ReplyDeleteMuggings are rarely perpetrated by homeless. There are certainly undesirable areas close to Berkeley, particularly south side (where Greg lived) which is close to Oakland. Nowadays there are plenty of choices for accomodation that do not suffer from much crime.
Anonymous: There is some truth to what you say, so let me make my point more carefully. Homelessness is not a rigorous concept and you can assume a broader or narrower definition. The narrowest possible definition is someone who cannot find a job or an affordable place to live, or at least doing both in geographical proximity. I can believe that most people like that need help and probably don't usually mug people. On the other hand, I'm not sure how many people in Berkeley are homeless in that narrowest sense.
ReplyDeleteThe broadest definition of homelessness would include people who simply have a very loose notion of employment and residence. For example, someone who probably could look for a job, but hasn't in years; who could then find his own place to live, but instead shares an apartment with 20 other people. People like that have a lot of free time and may be perfectly willing to beg for money, or if they get tired of that, mug people.
Of course, there are also a variety of in-between cases. When I lived in Berkeley, or rather when I lived one block from Telegraph, I saw a range of types who simply spent a lot of time loitering outside. Some of them seemed able-bodied and some of them didn't. I didn't know their personal affairs and I didn't want to know. I can only assume that they included a lot of the muggers, because why would someone who likes to mug people hide indoors?
Anyway, I mostly liked Berkeley. Most of what I didn't like I at least didn't mind. The thing that bothered me the most was personal safety at night. Or maybe it's what bothers me the most now, in hindsight. Certainly 2412 Dana Street, which is still a mile and a half from the Oakland border, would not have been a good place to raise children. I don't think that Oakland can be blamed for all of the problems there.
I can only assume that they included a lot of the muggers, because why would someone who likes to mug people hide indoors?
ReplyDeleteis this a joke? Am I missing the sarcasm this time?
I guess I mean it this way: Why would someone who can afford rent mug people on the street?

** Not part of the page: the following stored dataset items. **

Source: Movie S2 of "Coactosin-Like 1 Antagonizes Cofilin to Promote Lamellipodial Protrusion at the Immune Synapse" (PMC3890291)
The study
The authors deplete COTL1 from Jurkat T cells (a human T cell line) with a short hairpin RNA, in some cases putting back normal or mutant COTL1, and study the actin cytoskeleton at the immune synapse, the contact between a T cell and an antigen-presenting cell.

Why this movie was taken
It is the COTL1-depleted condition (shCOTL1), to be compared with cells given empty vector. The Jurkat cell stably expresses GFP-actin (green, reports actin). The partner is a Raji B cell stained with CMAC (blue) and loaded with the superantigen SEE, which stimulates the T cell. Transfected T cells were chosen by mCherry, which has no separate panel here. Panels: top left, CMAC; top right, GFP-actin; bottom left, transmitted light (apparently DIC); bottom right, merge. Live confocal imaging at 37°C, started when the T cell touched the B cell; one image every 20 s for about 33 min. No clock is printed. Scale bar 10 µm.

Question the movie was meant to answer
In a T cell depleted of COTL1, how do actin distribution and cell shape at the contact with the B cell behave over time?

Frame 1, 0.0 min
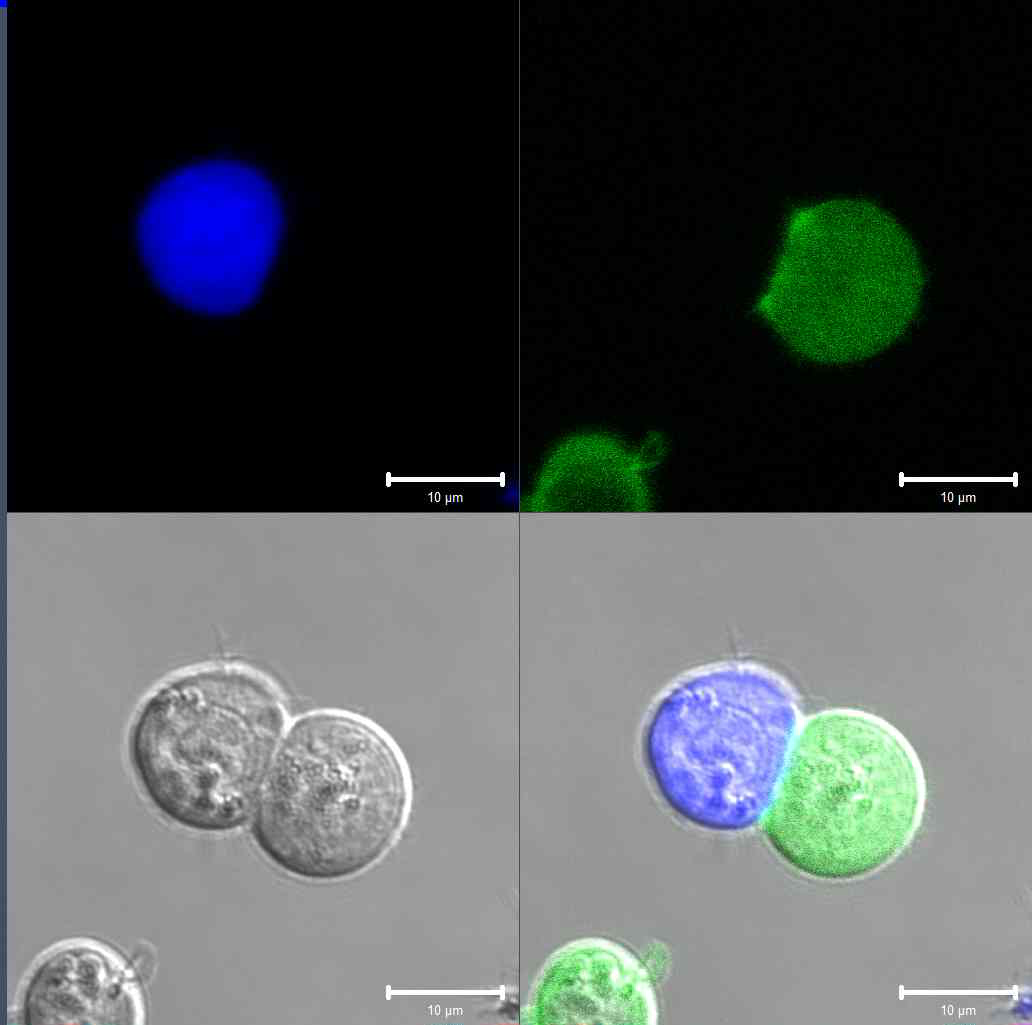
A Jurkat T cell is meeting a Raji B cell carrying SEE, a superantigen that bridges MHC class II on the B cell to the T-cell receptor. In T cells generally, receptor signalling through Vav, Rac and WAVE2 drives Arp2/3 to build branched actin at the contact. This spreads a lamellipodium over the partner, and the actin then typically clears from the centre into a peripheral ring whose inward flow carries receptor clusters. COTL1 binds actin filaments and, in biochemical work, opposes cofilin, which severs and disassembles them. The experiment asks whether a T cell depleted of COTL1 can still build and sustain this actin, and hold its shape at the contact.

The pair is already joined: both cells flatten against each other along roughly 8–9 µm, so adhesion and some early spreading have occurred. GFP-actin concentrates at the two edges of the contact, with less between them, as expected if this optical section cuts through a peripheral ring. The edge near the B cell's lower flank forms a small pointed protrusion. Elsewhere the T cell is round and its GFP-actin diffuse, probably largely unpolymerised monomer. Depletion therefore has not prevented initial actin recruitment here; whether it lasts is still open. A neighbouring GFP-actin cell, without a visible partner, bears a bleb-like protrusion.

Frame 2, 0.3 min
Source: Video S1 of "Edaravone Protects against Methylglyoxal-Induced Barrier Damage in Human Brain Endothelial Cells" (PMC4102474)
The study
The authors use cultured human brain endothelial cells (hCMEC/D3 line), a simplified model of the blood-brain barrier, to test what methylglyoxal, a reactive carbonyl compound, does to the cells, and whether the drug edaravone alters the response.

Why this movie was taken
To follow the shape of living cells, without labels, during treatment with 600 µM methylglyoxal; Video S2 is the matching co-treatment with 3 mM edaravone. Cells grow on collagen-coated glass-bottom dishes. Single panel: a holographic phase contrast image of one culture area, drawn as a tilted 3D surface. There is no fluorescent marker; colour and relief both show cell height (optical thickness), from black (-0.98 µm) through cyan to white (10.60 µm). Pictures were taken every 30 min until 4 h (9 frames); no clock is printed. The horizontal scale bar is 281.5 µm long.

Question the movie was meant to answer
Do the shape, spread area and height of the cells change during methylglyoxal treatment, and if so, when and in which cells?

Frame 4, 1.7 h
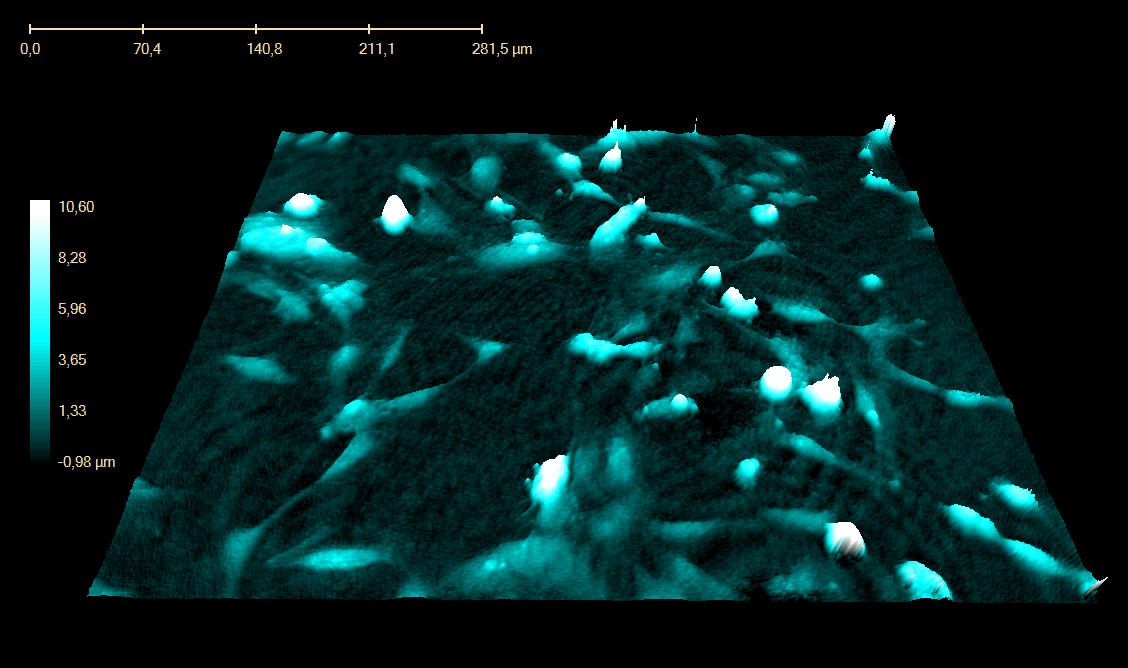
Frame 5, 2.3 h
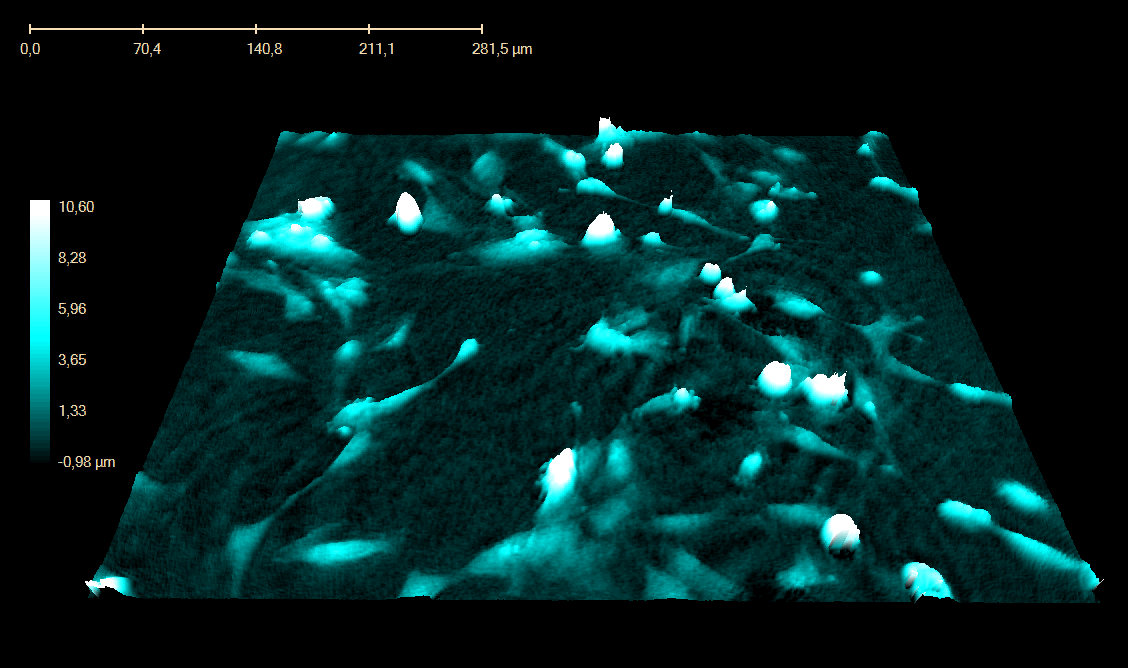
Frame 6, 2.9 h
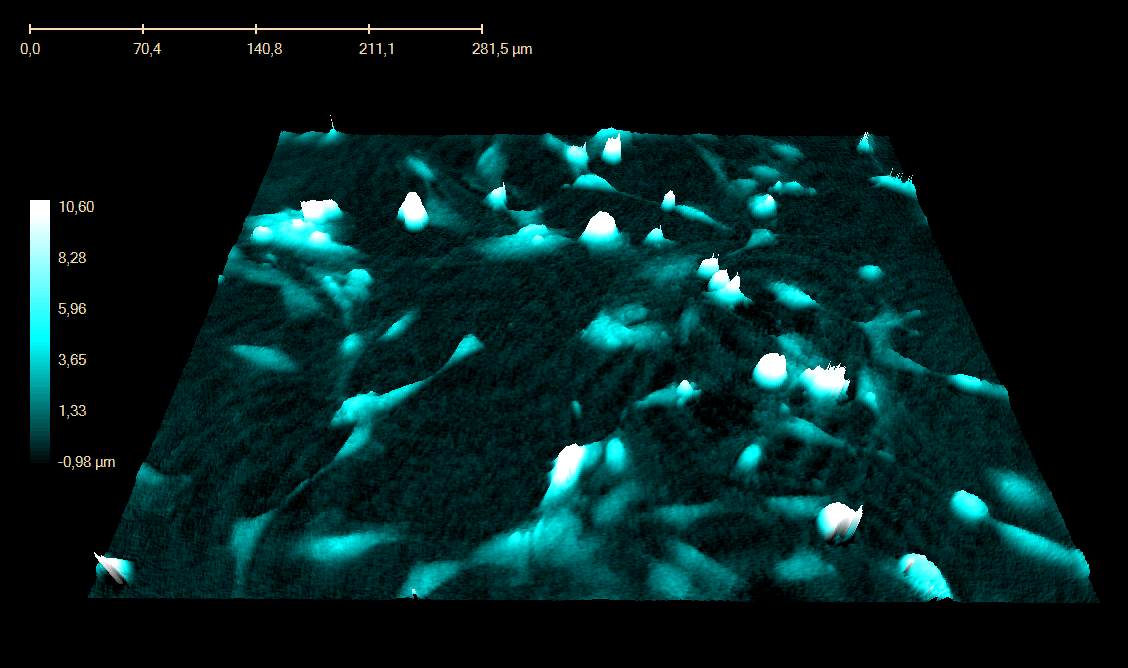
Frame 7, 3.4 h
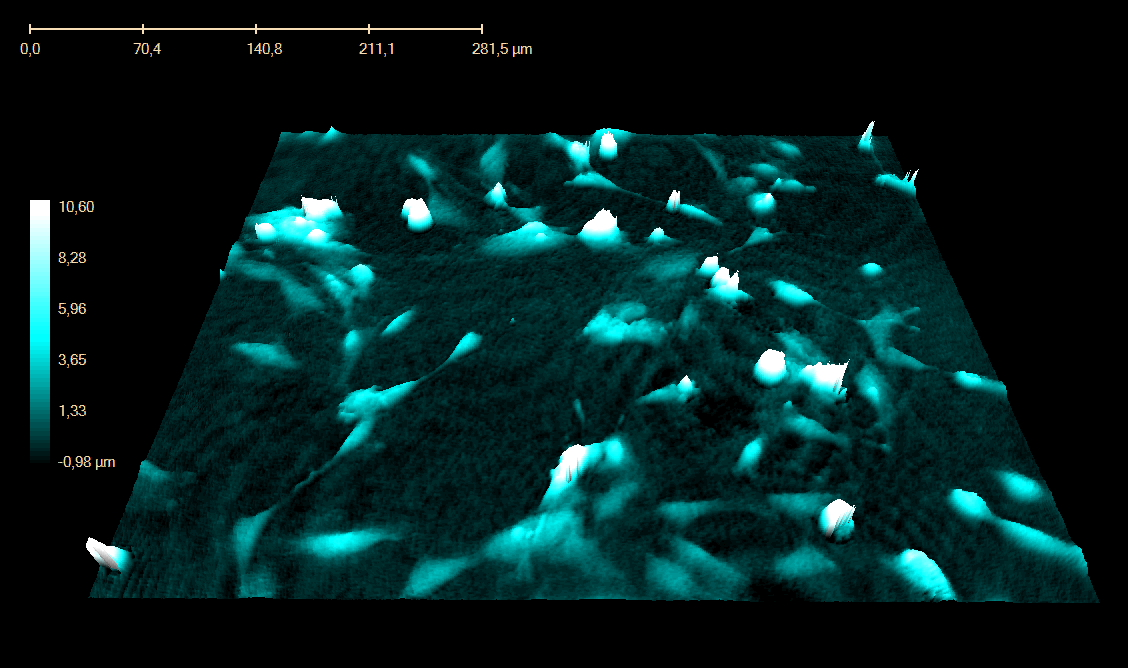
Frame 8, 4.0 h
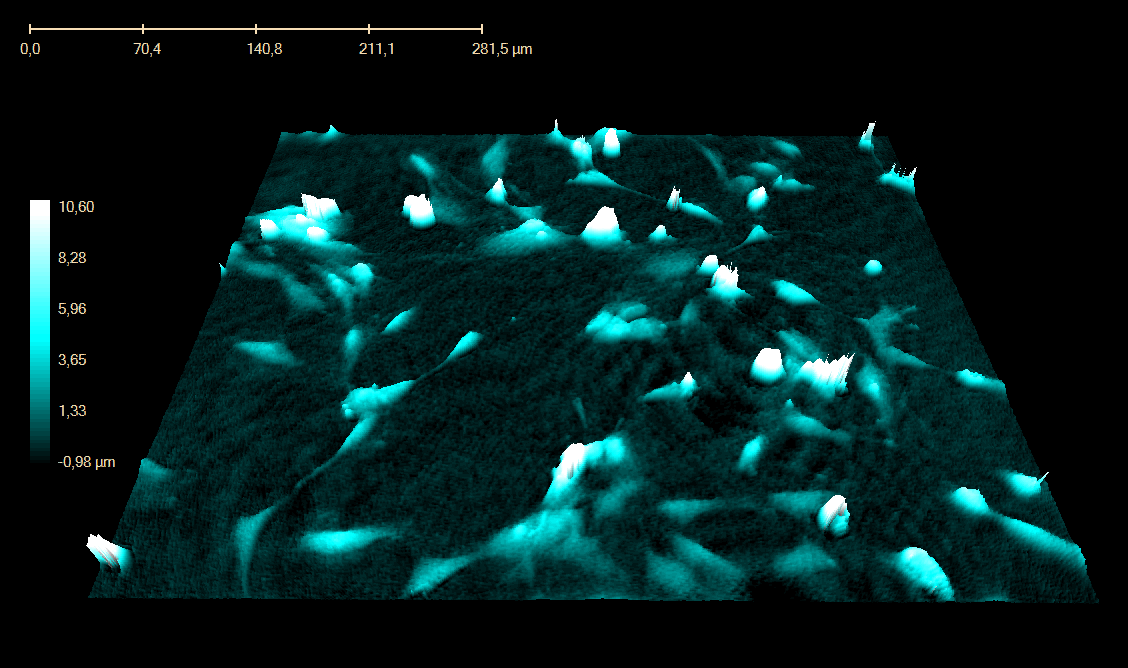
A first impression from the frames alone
Two different end shapes: convex domes and concave tents or branched cells. Seen: some cells become smooth convex domes. Others, from frame 4, become small peaked bodies with concave flanks and long thin processes (two near the upper middle), and one low cell at the upper right becomes star-shaped with several branches. These tented and branched cells persist to frame 8 without becoming domes. Established knowledge: domes fit adhesion release under cortical tension, whereas branched shapes can arise when lamellae collapse around retained adhesions, including when Rho-kinase or myosin activity is low. Inference: the same exposure may produce two mechanical outcomes, not one contraction seen at different stages.

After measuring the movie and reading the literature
Domes and tapered cells: two responses not shown
In one field of brain endothelial cells exposed to methylglyoxal, some cells end as tall domes and others as low, tapered bodies with thin tails, but the heights give no evidence of two separate groups and one of five tapered or branched cells followed went on to become tall, so a single graded retraction is the simpler reading.

The first reader saw two end shapes in methylglyoxal-treated brain endothelial cells and proposed two mechanical outcomes. The shapes are present. Two outcomes are not shown, and the mechanism cannot be tested here: no myosin, Rho-kinase or adhesion signal, no frames past 4 h and no second treated field.

Several low, spread cells pull in to tapered bodies with thin tails from frames 3-5. The rims of two that I measured steepen three- to four-fold while quiet cells and background do not, so focus did not reveal them. Thin processes rise from 3 to 15 and stay at 0-5 in the edaravone movie. The upper-right star is a low cell abutting another spindle; its prong sites are faint at frame 2 and its height never changes.

Of five tapered or branched cells followed by hand, four kept their form to the end. One, T3, rose from 2.6 µm through a tailed tent to 10 µm, so the claim that tents never turn tall fails for one of five. One dome came from an elongated cell that narrowed first. Seven of eight domes already peaked at 6 µm or more at frame 1, one of them borderline; all five tapered cells began at 3.2 µm or less. Most of the contrast therefore predates the movie.

Among 28 tracked cells starting below 5 µm, fold rise does not depend on starting height (median 1.41; 1.05 with edaravone), at three tracking radii, and one group fits the rises better than two. That favours a graded response. Against it, only 2 of the 28 passed 6.5 µm, leaving a gap up to 9.3 µm; both began just under 5 µm; and 32 of 73 eligible cells were lost, including most of the tents. Rank is also preserved in the protected movie, so the start-end correlation (rho 0.87) is weak evidence alone. The flank-shape index was inconclusive.

The source paper reports contraction and rounding, circles tall cells in Figure 6 while tapered cells stand uncircled in the same panel, and pools 12 cells in Figure 7. The nearest opened paper shows retraction fibres during rounding after partial de-adhesion, and poor rounding when Rho-kinase is blocked. Methylglyoxal-modified fibronectin weakens endothelial attachment. I infer one graded partial detachment at about 60%, with domes that were mainly tall beforehand next (20%) and two mechanisms (17%) not excluded. What remains new is small: tails beside domes in one methylglyoxal-treated field.

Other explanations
1. Two mechanical outcomes (rounding versus lamella collapse with low contractility): about 17%. For: 4 of 5 tapered or branched cells hold shape to 4 h; the star never rises; 6.5-9.3 µm gap in low-start cells. Against: T3, D2, one-component fits, no molecular readout.
2. Tall cells present before frame 1 (sick, mitotic or piled up) supply most domes, and tapering is the main treatment response: about 20% as the main explanation. For: 14 of 89 peaks exceed 6 µm at frame 1 in S1, 0 of 93 in S2; 7 of 8 followed domes started at 6 µm or more; only 2 of 28 tracked low cells became domes. Against: D2, D6, D8 and T3 rise strongly during the movie.
3. Display, focus or phase-unwrapping artefact: about 3%. Spikes and slanted sheets on domes are probably unwrapping errors and the tilt distorts flanks, but background and quiet cells are stable while tails appear.

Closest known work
PMC4102474 (source, opened): same movie; contraction and rounding reported, tails not discussed.
PMC10165398 (opened, passages; nearest): HeLa cells partly de-adhered by Accutase round up leaving retraction fibres; Rho-kinase inhibition leaves them larger in area, more elongated and lower. Same: tails as part of rounding, and low contractility as the alternative. Differs: enzyme, minutes, cell type. Left as new: only that tails appear beside domes in methylglyoxal-treated brain endothelium, in one field.
PMC2722710 (opened, passages): retinal endothelial cells attach and spread less on methylglyoxal-modified fibronectin, with lower FAK phosphorylation. Differs: pre-modified substrate, spread/not-spread score only.
PMC12154078 (opened, passages): 24 h methylglyoxal remodels and fragments actin in bEnd.3 cells; cites reduced area and raised thickness from earlier work. Differs: fixed actin images, no dome/tent comparison.
PMC6468687 (abstract opening only): holographic time-lapse of toxin-induced shape change, other agents.
No searched title or abstract opening described two end shapes under methylglyoxal.

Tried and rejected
Flank index: overlapping and clipped, so inconclusive. Watershed areas in crowded cells (D2, D5): unstable, not used. Box integrals as volume: rise in T2, T3 and T4, against the paper's unchanged volume, but boxes admit neighbours and spikes, so not interpreted. Focus change: rejected. Process count inflated by spikes beside tall cells: excluding zones near >6 µm changed frame 9 only from 16 to 15. Tracking bias: lost cells start slightly lower (median 2.69 v 3.13 µm, p 0.12), not significant but not excluded. My earlier wording that low-start final heights form a continuum was wrong above 6.5 µm and is withdrawn.

In any case, mugging is not like robbing banks. It happens with some frequency and the muggers don't particularly have to hide from the rest of society. A lot of the time it's teenage gangs, in fact.
ReplyDeleteIn OB San Diego there are plenty of "beach bum" types. Some are mentally unstable and need help. Some are disabled and could not work unless they had the brains and training of Stephen Hawking. Others just lacked ambition.
ReplyDeleteI usually give money to those who don't ask for it but obviously need it. I never give money if they are smoking. Sometimes, they turn down my offers!
It would be nice to see some more numerical data about what Berkeley was like 20 years ago crimewise, rather than heresay "It's a lovely place" or "I didn't feel safe." Often times, people's perceptions either ways can be based on poorly correlate factors.
ReplyDeleteThere are some statistics here. I could only find statistics broken down by census tract, unfortunately. However, the overall picture is that crime did indeed decrease from 1990 to 2003.
ReplyDeleteOf course, similar crime statistics are down nationwide over the same time period. I wonder how Berkeley compares with other places by that measure.